Let $M$ be a closed smooth $m$-manifold, $I\subset\mathbb{R}$ be an interval, $(F_t:M\to\mathbb{R}^n)_{t\in I}$ be a smooth family of embeddings $M_t:=F_t(M)$ and $A_t$ be the 2nd fundamental form of $F_t$. We equip the Euclidean metric on $\mathbb{R}^n$. Put $\pi_t:\mathcal{N}_t\to M$ be the normal of the embedding $F_t$, let
\begin{align} \Psi_t:\mathcal{N}_t\ni v\to \pi_t(v)+v\in\mathbb{R}^n \end{align} and $\mathcal{N}_{t;\delta}:=\{v\in\mathcal{N}_t\ |\ |v|<\delta\}\quad (\delta>0)$.

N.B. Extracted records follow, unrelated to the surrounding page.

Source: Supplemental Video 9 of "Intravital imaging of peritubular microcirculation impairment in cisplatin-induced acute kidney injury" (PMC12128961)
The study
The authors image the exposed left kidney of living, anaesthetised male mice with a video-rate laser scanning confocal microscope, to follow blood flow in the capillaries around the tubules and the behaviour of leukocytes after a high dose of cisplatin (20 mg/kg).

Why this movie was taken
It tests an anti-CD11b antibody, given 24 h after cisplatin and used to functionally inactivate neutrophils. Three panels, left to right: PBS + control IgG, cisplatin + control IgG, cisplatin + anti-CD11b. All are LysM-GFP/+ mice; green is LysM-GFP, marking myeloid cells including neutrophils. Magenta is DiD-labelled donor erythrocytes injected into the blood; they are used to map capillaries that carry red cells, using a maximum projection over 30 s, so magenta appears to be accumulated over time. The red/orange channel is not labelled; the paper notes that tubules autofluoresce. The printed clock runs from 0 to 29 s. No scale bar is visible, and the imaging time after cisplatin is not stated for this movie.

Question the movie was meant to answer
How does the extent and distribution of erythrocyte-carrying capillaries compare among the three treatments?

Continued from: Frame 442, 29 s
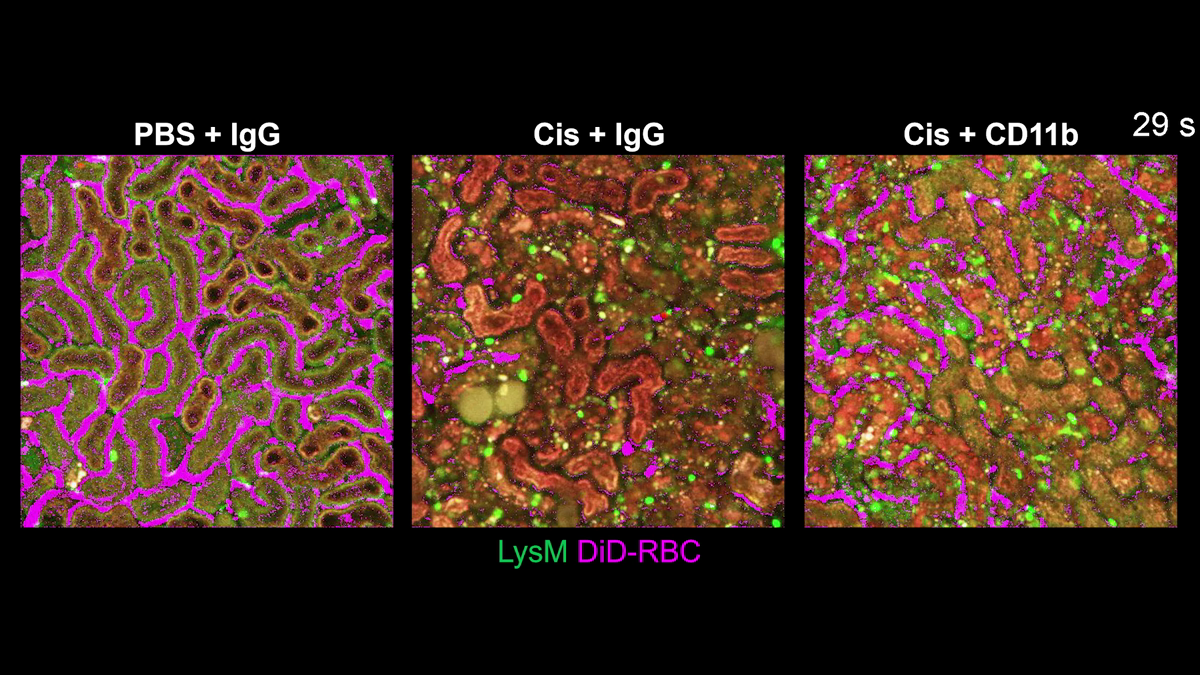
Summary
Peritubular capillaries supply the cortical tubules and carry reabsorbed fluid away. A capillary enters this map only when a DiD erythrocyte crosses it, and its mark then persists. The map is refreshed once per second, so nothing faster can be timed. In the control, labelled cells outlined about a quarter of the final network by 1 s and four-fifths by 11 s. Later cells mostly filled gaps, as expected when they sample vessels that are already open.

Cisplatin + IgG gained a short right-edge segment at 4–7 s, a curved left-edge segment from about 9 s, a straight capillary at 21 s and neighbouring left-edge branches by 25 s. Anti-CD11b gained its first tracks at 4 s and many by 7 s, a fork and a long curve by about 15 s, and a side branch at 29 s, while its compact lower-right tubules stayed sparsely supplied. LysM-GFP cells were two to three times as numerous with anti-CD11b as in either other field. The tissue and LysM-GFP picture appears to be a still beneath the map, so this movie cannot show whether those cells were arrested. Blocking CD11b may ease obstruction without removing them, but no plugging or release is seen. The paper's own caption to another movie says that neutrophil infiltration in tubules does not impede nearby flow, so a simple local plug is not the only reading.

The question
Erythrocyte-carrying capillaries are most extensive in PBS + IgG, intermediate in cisplatin + anti-CD11b and scarcest in cisplatin + IgG. The 29 s frame shows this best, with about 20%, 11% and 2.5% of each field marked: near-continuous in the control, wide but regional with anti-CD11b, and mainly small patches at the two sides with IgG. The order is already visible at 7 s and holds throughout. The first 3 s cannot rank the cisplatin groups, because anti-CD11b accumulation probably started only at 4 s. That delay works against the antibody field, so it does not explain its advantage over IgG.

The movie answers clearly for these three fields, but only partly for the treatments. Each is one field, and labelled-cell numbers may differ. Coverage measures neither speed nor flow rate. The paper's plasma-dextran movie gives the same order in other fields: dextran reaches half its peak area at about 7 s in the control, 11 s with anti-CD11b and 15 s with IgG, and covers least with IgG.

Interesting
1. Well-outlined, strongly autofluorescent tubules persist amid debris in cisplatin + IgG, yet the slits beside them are as poorly marked as those elsewhere. They may be early proximal (S1) segments: in the paper's two-dextran movie, similar tubules at 96 h are the ones that eventually fill with small dextran, in the phase labelled S1. That makes distal segments less likely, though segment identity is not tested here. Intact epithelium beside unmarked capillaries would mean that tubule breakdown alone does not set local red-cell supply. Segment markers in the same field would test this.

2. With anti-CD11b, compact lower-right tubules stay poorly supplied although few LysM-GFP cells sit among them. Swollen epithelium, upstream constriction or vessels outside the focal plane could contribute. I am moderately sure of the pattern, not its cause. Z-stacks, capillary diameters and longer recordings with a plasma dye could separate these.

3. Adjacent cisplatin + IgG branches stay unmarked for about 20 s, then fill within seconds. Intermittent entry from a shared feeder is possible, but chance passages of rare labelled cells are equally plausible. Unprojected video of the same branches, with labelled-cell counts and a plasma dye, would test this.

Q.1: Suppose that $|A_t|^2$ is bounded uniformly in $t\in I$. Then does it hold that $\exists \delta_0>0$ s.t. $\forall t\in I$ the map $\Psi_t$ is a diffeomorphism from the set $\mathcal{N}_{t;\delta_0}$ to its image?
Q.2: Suppose that the interval $I$ equals to $[0,1]$. Then does the same assertion as in Q.1 hold?
Thank you.